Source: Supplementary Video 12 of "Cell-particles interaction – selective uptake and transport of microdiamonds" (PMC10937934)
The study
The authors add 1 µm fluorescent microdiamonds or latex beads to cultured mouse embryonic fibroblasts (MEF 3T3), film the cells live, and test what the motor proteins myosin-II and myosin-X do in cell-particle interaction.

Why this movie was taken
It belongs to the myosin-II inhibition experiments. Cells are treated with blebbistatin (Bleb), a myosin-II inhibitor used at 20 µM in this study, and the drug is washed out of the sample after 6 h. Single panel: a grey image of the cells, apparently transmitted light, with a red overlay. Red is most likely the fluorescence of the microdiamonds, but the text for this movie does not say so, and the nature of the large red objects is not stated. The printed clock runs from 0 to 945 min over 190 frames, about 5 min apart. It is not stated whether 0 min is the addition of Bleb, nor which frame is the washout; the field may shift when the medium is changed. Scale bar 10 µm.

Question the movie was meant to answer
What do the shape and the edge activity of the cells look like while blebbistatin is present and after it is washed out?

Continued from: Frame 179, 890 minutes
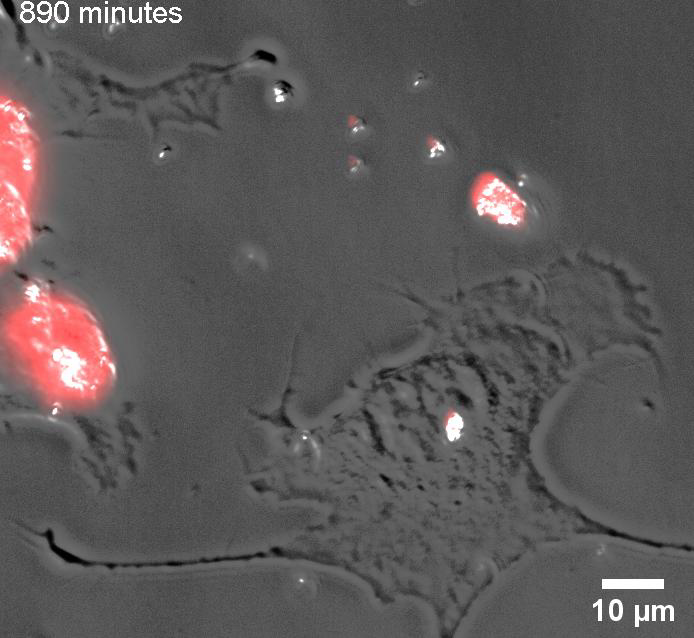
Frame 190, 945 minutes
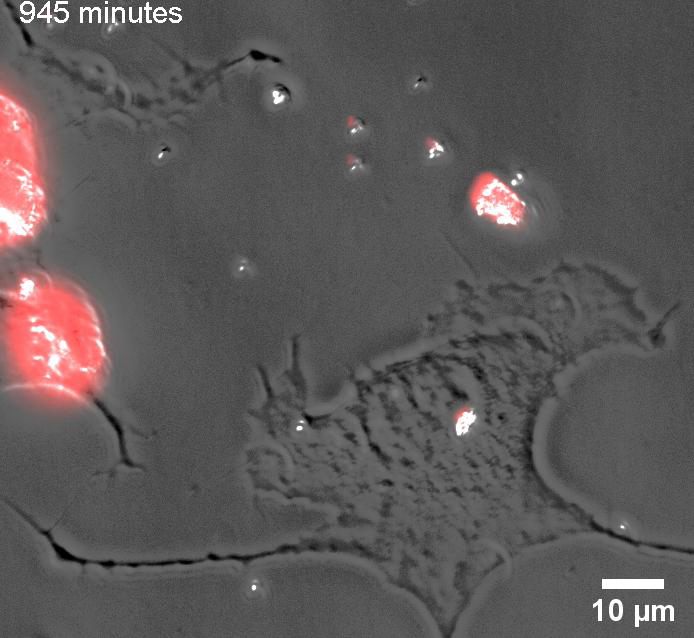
The fibroblast ends the movie as a tensed, anchored cell with locally active edges. Its lobe gains no further ground toward the labelled aggregate and keeps refolding, while its outer corner sharpens by 935 minutes and bears a spike-like process at 945. The burst of actin assembly has therefore probably given way to bracing around an anchored corner. The deep concave arc and long arms hold, as expected with recovered myosin-II. The opposite corner stays active, replacing its thread with two finger-like processes, and the nucleus and carried clump shift little.

Beside it, the neighbouring cell's fan narrows by 910 and becomes a slender, fork-tipped stalk by 945, beneath a smooth concave border. Forked stalks thus also form late, so their shape alone does not diagnose inhibition; the earlier failure to retract them is stronger evidence. The two particle-laden bodies keep a clear gap crossed only by thin strands, as expected of neighbouring cells that touched and separated. Uptake of the carried clump remains unproven.

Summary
Actin assembly pushes the fibroblast's margin outward, while myosin-II normally braces the sheet and pulls in its rear. At 0 min the cell is broad and ruffling. By 135 min its body has moved about 20 µm from anchored forks that stretch instead of retracting. The lamella breaks into strands and loops, yet sheets keep re-forming (195-215 and 275-355 min), so protrusion does not need full contractility. Small particles also travel inward along processes (175-255 min), and from 275 min the cell carries a labelled clump. Between 370 and 380 min the medium is apparently disturbed: a large labelled mass jumps about 19 µm, and the cell's rear tightens. Side branches are lost by 405 min, the long upper tail recoils by 510, and by 530 the cell is a compact polygon with smooth concave edges, as expected if myosin-II bracing returned. It then reshapes more than it migrates. Long arms grow, corners collapse and re-form, and a broad lamella bursts out between 780 and 855 min before stalling. Nearby, two particle-laden bodies, apart at 760, touch from about 805 and part again by 890 min.

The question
Partly answered. During the probable drug period the cell is branched, with unretracted tails, open loops and jagged but active edges (135-355 min; see 255). After probable washout, tails clear and smooth arcs join anchored corners (380-530 min; see 530), while ruffling and spreading continue (760-945 min). Blebbistatin therefore seems to alter how protrusions are braced and retracted more than whether they form. The timing fits: the disturbance falls close to six hours on the clock, and in REF52 fibroblasts contractile structures begin to re-form within minutes of washout (PMC3396643). Three limits remain: drug addition and washout are unmarked, one cell is followed without an untreated control, and ordinary polarity changes or fluid shear could contribute. Long arms and a neighbour's forked stalk late on show that branching alone is not diagnostic.

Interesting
First, particles move inward before contractility recovers. One travels about 13 µm along the lower process between 175 and 215 min while that process lengthens, and the labelled clump moves about 3 µm toward the body by 285 min, then about 8 µm with the cell by 375. Polymerisation-driven actin flow is the likeliest carrier, since blebbistatin barely slows beads on the lamellipodium of Swiss 3T3 cells (PMC5299216); residual myosin-II or another motor could contribute. Attachment is fairly certain, uptake is not. Actin speckle imaging, myosin-X knockdown and confocal imaging with a membrane label would test this.

Second, a tail swells with cytoplasm before recoiling (430-510 min). Rising cortical pressure may load it until adhesions fail; confidence is moderate. Paxillin imaging with traction-force microscopy could show whether adhesion loss precedes recoil.

Third, the labelled mass thrown beside the cell at 380 min later advances behind a lamella (730-760 min), so it is probably a rounded, particle-laden cell that reattached, though its identity before the jump is uncertain. A second loaded body meets it and then separates. Because the two were apart beforehand, division is unlikely. Histone and membrane labels in a wider field would settle this.

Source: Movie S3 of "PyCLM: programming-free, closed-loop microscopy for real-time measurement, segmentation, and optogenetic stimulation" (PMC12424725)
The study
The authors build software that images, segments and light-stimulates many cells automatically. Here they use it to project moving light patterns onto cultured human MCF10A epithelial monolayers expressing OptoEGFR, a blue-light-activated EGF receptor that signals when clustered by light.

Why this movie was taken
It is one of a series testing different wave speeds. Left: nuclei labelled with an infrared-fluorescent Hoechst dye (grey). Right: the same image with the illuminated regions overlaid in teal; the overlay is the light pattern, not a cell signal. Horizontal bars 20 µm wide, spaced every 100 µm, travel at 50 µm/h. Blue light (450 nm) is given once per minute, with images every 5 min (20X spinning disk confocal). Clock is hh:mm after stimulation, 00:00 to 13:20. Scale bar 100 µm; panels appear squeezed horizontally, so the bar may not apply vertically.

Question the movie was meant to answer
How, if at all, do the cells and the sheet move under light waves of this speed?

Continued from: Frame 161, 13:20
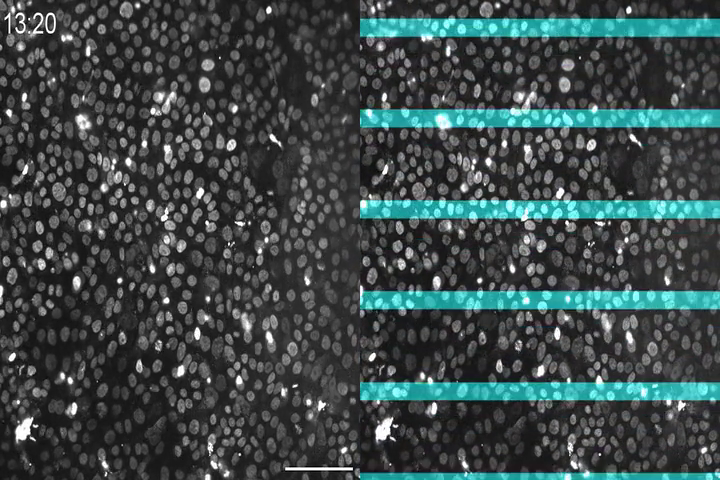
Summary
MCF10A cells are coupled to their neighbours and substrate. OptoEGFR lets light activate a receptor that normally feeds Ras–ERK and PI3K; signalling itself is unseen here. Each row receives six to seven pulses of about 24 min. With every pulse, nuclei ahead of a bar move back toward it and nuclei behind follow it, at about 1.5 µm/h each way, so cells converge on the light and then relax. The two phases cancel, and the sheet hardly travels. Local rearrangement slows as nuclei accumulate: a typical nucleus moves about 6 µm in the first 100 min and about 2 µm per 100 min after 05:00, while detected nuclei rise from about 590 to 790. At least 190 mitoses occur, about 30 per hour between 02:00 and 04:00, fewer than 5 per hour around 10:00, and a small rise near 12:10. A few cells die. A multinucleate cell condenses all its nuclei together at 06:30 and keeps bright lumps to the end. The dark space beside old fragments at 07:40 is a cell dividing there.

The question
At 50 µm/h the sheet responds but does not migrate. The average shift is about 3 µm with the wave before 01:40, partly perhaps settling, and under half a micrometre afterwards. The convergence is about a micrometre per cycle and matches the wave's spacing, period and direction; motion across the wave shows no such pattern. It persists to 13:20, so receptor adaptation is an unlikely explanation for the missing transport. In the companion 12 µm/h movie, at similar starting density, nuclei drift about 58 µm with the wave in the same time. Light therefore attracts cells, and the fast wave probably passes before they can follow. One movie at each speed leaves differences between cultures possible, and an unlit control is missing.

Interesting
1. The pull begins before light arrives: cells 15–45 µm ahead of a bar already move back toward it. Lit neighbours may pull on them through junctions, or cells may polarise toward the light. I am sure of the motion, unsure of the cause. Image traction and ERK around a bar, with E-cadherin or myosin blocked.

2. Slightly more mitoses first become visible ahead of a bar than behind it, about three in five, one to two hours after the last pulse. A delayed EGFR effect on G2 exit is possible, as is chance clustering of related cells. Confidence is low. Score mitoses against pulses with a FUCCI reporter, a MEK inhibitor and no light.

3. One cell holds a plate for about 100 min (09:10–10:50) and then fades without a clear anaphase, and the multinucleate cell condenses without dividing. Sustained spindle checkpoint and failed mitosis could explain them. I am sure of the persistence, unsure of the causes. Image tubulin, cyclin B and caspase activity, varying light and Hoechst-dye dose.

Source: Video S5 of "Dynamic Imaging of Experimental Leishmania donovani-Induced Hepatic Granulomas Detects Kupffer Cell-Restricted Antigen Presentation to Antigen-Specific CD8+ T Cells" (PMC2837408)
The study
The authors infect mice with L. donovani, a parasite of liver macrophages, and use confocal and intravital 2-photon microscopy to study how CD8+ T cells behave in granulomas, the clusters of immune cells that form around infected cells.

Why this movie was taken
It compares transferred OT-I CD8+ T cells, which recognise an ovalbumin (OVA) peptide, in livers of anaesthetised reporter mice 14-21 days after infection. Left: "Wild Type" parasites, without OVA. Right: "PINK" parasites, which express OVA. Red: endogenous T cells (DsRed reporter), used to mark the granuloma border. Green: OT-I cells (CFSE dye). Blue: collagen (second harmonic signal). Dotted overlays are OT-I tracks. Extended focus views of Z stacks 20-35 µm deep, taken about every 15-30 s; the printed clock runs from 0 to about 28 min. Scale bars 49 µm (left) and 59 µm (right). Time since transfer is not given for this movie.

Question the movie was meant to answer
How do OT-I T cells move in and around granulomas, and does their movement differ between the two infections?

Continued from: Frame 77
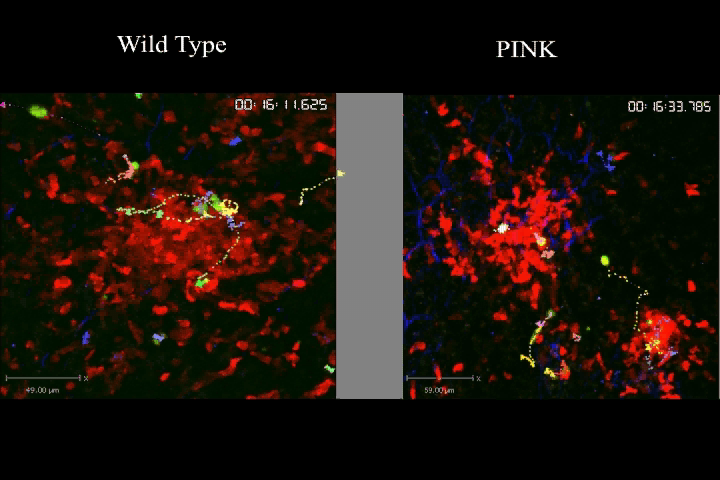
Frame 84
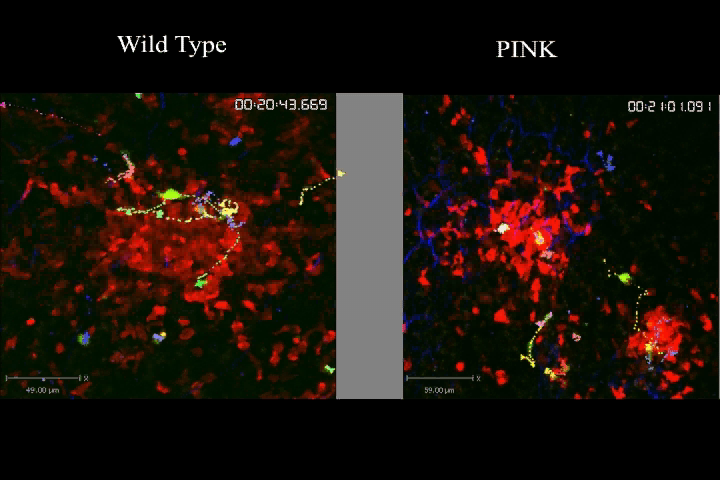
In PINK infection, the long-distance OT-I cell has begun its journey while the two cells over the main granuloma stay on their knots. The traveller slides about 12 µm in its first 1.3 minutes, turns and stretches along its path, then advances more slowly and shortens, covering roughly 24 µm in all. Slowing around the bend fits its actin front reorienting, or a route that constrains it. PINK liver therefore permits search outside while something local, perhaps OVA on infected cells, retains OT-I cells over the main granuloma. Over the smaller one, a CFSE+ cell creeps about 10 µm along its track toward the far border, so retention varies between cells or granulomas.

Without OVA, the bunched cells start to separate: the one that came from the lower border stretches out along the wild-type granuloma's upper path, mainly between about 17.5 and 19 minutes, ending some 20 µm away. The edge cell fades in place, probably with depth.

The near-stalled newcomer covers about 20 µm in 23 seconds to the edge of view, if it is one cell. A second surge after a stall fits brief adhesion followed by renewed carriage along a sinusoid.

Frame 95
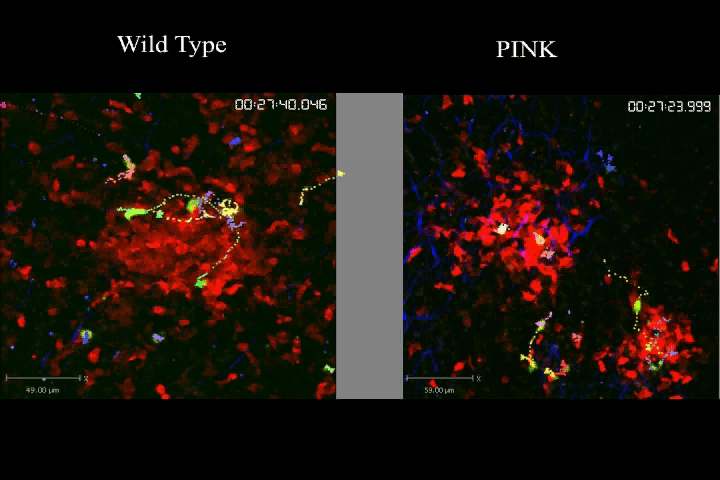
In PINK infection, the travelling OT-I cell searches in steps while its two counterparts over the main granuloma stay on their knots. The traveller crawls about 20 µm to the bend in its track by roughly 24 minutes, almost stalls for up to two minutes, then elongates and moves about 10 µm toward the smaller granuloma. Pausing just where it turns fits rebuilding the actin front, or a bend in a confining passage. It has now covered about 65 µm, but not the last 20 µm or so of its drawn track, so granuloma entry remains unproven.

Without OVA, the wild-type OT-I cell that began at the lower border first reshapes with little progress, then bends and stretches along the upper border, ending about 26-28 µm away. Its neighbour reappears and shifts several micrometres before settling. Both liver environments therefore permit stop-and-go crawling. What distinguishes PINK is the persistent holding of two cells over the main granuloma, which OVA recognition could explain but two cells cannot establish.

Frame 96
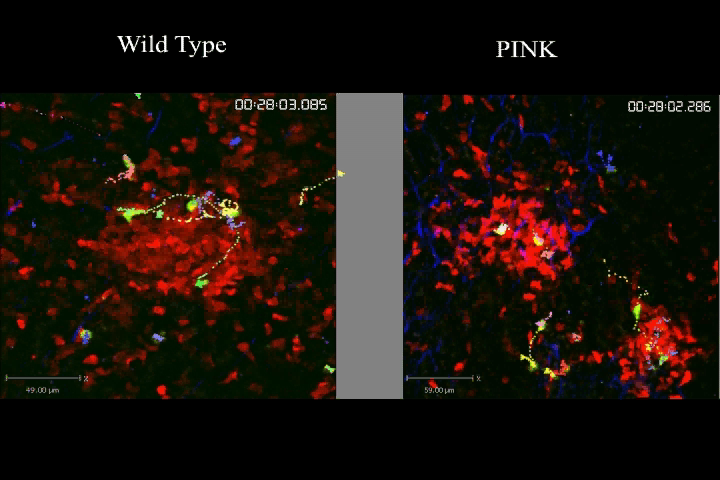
The replay closes without a clear crawling step in wild-type liver. The border OT-I cell spreads from a rod into a wedge, and its faint neighbour brightens in place as different collagen appears, which again suggests a depth change.

In PINK infection, the travelling OT-I cell tapers along its track and its body shifts roughly 4-5 µm toward the smaller granuloma. That probably reflects its front extending after the pause, so my first reading that it simply stayed put was slightly too strict. About 15 µm of drawn path still lies ahead, so its arrival inside is not shown. The two OT-I cells over the main granuloma hold their knots while DsRed+ neighbours look rearranged, partly through depth.

Across the movie, OT-I cells crawl in bouts in both livers. Persistent holding over the main PINK granuloma fits OVA recognition stabilising adhesion to antigen-bearing cells. Yet a CFSE+ cell crossed the smaller PINK granuloma's outline, so holding is not the rule for every cell, and with so few cells and unseen contacts the role of antigen remains an inference.

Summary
In these infected livers, endogenous DsRed+ T cells crowd around unlabelled, presumably parasite-bearing macrophages, and CFSE-labelled OT-I cells test what recognisable antigen adds. OT-I cells overlie the main granulomas in both infections at 0 min, so their presence alone does not require OVA.

Without OVA, they crawl in bouts, stretching forward and then shortening, as actin-driven protrusion and myosin contraction would produce. A compact cell stays put until about 8 min and then restarts. Another starts at the lower border, crosses the outer granuloma at up to about 12 µm per minute, joins two others by 18 min, passes them and leaves along the upper border from about 18.5 min. Its path totals roughly 150 µm by 28 min.

In PINK infection, two OT-I cells over the main granuloma keep their places for 28 min while changing shape among rearranging DsRed+ neighbours. Outside, one appears at 15-16 min and crawls to the smaller granuloma's edge by 27 min, and another drifts about 38 µm away from a neighbour it first overlapped. Over the smaller granuloma, two CFSE+ cells meet and part, and one then moves about 35 µm to the far border. OVA recognition may stabilise adhesion of the held cells, but macrophages, parasites and contacts are unseen.

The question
The movie answers partly. OT-I cells move by stop-and-go crawling in and around wild-type granulomas, outside PINK granulomas, and within the outline of the smaller PINK one. Over the main PINK granuloma, two cells remain within a few micrometres, as the frames at 0, about 10.5 and 28 min show. The tracked frames contrast their tight knots with long paths in wild-type liver and outside the PINK granuloma. This fits longer local retention of some cells with OVA. From other work, only a minority of antigen-specific T cells in granulomas make long contacts, probably because presented antigen is limiting (PMC4779128).

It does not prove arrest by antigen: few cells were tracked, some wild-type cells also linger, one cell crosses the smaller PINK granuloma, and projected depth leaves location and contact uncertain.

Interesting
1. Wild-type OT-I cells assemble at about 18 min and then leave in different directions. They may share a gap or a transient chemokine cue, or meet by chance. The meeting is fairly clear, its cause unknown. Comparing many tracks with simulated random walks, then blocking chemokine receptors, would test this.

2. Within one PINK liver, two cells are held over the main granuloma while another crosses the smaller one. Infected cells may differ in how much OVA they present, or the held cells may be stuck for other reasons. The difference is clear, the cause a guess. Imaging labelled parasites together with an MHC class I-OVA peptide reporter, or adding peptide during imaging, would test whether presented antigen sets who stops.

3. OT-I cells over the main PINK granuloma keep changing shape while held, suggesting active probing during adhesion. I am confident of the holding, less of the probing, since depth shifts alter outlines. Imaging calcium signals with labelled macrophages and parasites, then blocking MHC class I or LFA-1, would test whether recognition and adhesion hold them.

= = =

→ Task objective:
From the records above, give again exactly the lines running from the line with "How, if at all, do" to the line with "Continued from: Frame 161, 13:20", inclusive.

→ The completed task:
How, if at all, do the cells and the sheet move under light waves of this speed?

Continued from: Frame 161, 13:20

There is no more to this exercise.